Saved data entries
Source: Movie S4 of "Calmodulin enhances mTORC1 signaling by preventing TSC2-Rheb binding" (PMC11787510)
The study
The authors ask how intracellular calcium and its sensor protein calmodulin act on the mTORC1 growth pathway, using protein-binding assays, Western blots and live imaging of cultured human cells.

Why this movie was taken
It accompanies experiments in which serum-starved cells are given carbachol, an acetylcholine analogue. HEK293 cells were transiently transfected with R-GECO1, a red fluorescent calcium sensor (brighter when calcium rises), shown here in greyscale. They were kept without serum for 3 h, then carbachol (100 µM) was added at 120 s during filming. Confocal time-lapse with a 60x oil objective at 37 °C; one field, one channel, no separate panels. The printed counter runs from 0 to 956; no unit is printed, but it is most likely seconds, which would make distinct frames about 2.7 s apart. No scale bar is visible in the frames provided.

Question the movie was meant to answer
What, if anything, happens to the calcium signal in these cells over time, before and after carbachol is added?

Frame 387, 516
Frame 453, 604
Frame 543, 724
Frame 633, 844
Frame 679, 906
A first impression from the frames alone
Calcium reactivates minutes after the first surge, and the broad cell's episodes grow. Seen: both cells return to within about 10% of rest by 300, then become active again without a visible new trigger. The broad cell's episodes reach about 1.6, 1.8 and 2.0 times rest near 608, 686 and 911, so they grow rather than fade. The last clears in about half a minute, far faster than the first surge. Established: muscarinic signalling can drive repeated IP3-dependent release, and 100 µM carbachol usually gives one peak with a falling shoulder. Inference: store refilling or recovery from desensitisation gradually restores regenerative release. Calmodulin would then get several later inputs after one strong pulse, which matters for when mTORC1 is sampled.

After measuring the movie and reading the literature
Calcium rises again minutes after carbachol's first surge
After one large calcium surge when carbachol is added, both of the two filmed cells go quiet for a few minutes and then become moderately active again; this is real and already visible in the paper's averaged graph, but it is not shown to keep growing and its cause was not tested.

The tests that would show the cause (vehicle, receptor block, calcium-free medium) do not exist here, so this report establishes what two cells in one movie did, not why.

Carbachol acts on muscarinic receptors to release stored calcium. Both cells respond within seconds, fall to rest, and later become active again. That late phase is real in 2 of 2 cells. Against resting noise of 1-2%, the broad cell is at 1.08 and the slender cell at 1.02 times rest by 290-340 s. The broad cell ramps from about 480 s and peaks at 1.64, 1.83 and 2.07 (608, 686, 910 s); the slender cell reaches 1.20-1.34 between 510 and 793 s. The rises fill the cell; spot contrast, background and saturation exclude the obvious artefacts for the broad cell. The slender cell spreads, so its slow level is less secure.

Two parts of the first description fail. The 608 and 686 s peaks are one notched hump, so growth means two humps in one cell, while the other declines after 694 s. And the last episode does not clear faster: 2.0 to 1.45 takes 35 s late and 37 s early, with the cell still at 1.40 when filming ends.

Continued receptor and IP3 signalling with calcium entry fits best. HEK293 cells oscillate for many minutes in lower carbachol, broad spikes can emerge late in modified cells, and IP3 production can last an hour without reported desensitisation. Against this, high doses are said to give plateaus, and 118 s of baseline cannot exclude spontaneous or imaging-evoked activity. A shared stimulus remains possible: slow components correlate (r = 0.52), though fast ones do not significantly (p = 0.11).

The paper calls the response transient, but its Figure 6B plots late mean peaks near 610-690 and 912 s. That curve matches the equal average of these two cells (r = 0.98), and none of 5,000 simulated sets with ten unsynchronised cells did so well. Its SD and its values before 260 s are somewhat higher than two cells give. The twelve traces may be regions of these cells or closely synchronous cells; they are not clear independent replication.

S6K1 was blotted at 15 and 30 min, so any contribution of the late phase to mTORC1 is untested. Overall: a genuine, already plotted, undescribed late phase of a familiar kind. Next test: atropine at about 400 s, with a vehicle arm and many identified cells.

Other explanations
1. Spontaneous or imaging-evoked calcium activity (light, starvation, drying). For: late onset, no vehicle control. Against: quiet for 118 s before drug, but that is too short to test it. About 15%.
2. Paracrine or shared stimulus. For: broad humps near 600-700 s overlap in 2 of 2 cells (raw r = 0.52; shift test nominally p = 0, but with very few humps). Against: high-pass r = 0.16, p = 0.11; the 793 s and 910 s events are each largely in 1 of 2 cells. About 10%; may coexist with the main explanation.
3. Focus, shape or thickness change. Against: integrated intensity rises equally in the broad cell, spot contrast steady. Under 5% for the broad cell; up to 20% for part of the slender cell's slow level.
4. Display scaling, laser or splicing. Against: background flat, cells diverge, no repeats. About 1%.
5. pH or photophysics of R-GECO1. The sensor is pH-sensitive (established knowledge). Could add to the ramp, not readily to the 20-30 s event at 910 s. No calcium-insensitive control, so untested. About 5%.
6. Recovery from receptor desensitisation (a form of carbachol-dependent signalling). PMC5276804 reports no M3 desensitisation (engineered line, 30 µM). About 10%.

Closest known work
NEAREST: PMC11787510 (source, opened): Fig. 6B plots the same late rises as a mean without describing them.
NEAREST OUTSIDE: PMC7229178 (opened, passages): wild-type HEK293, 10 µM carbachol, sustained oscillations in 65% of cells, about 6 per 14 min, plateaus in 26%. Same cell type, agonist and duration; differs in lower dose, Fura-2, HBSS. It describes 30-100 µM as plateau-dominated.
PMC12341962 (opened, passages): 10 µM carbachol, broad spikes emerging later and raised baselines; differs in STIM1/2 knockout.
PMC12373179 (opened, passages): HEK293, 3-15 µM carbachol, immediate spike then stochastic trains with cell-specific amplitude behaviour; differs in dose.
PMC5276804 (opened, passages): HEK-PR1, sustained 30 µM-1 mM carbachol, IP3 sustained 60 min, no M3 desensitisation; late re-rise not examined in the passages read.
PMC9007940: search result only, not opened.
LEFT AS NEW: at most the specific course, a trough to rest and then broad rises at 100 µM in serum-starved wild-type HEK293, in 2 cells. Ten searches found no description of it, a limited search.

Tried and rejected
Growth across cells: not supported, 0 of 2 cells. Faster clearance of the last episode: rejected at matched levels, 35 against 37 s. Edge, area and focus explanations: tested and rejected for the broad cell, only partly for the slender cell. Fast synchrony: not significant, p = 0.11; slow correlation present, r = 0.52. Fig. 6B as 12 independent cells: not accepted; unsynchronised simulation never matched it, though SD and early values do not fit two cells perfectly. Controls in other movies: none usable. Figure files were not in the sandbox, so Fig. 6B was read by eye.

→ The task: Which lines of the data contain "binding"? Copy them all.

→ Solution to this exercise:
Source: Movie S4 of "Calmodulin enhances mTORC1 signaling by preventing TSC2-Rheb binding" (PMC11787510)
The authors ask how intracellular calcium and its sensor protein calmodulin act on the mTORC1 growth pathway, using protein-binding assays, Western blots and live imaging of cultured human cells.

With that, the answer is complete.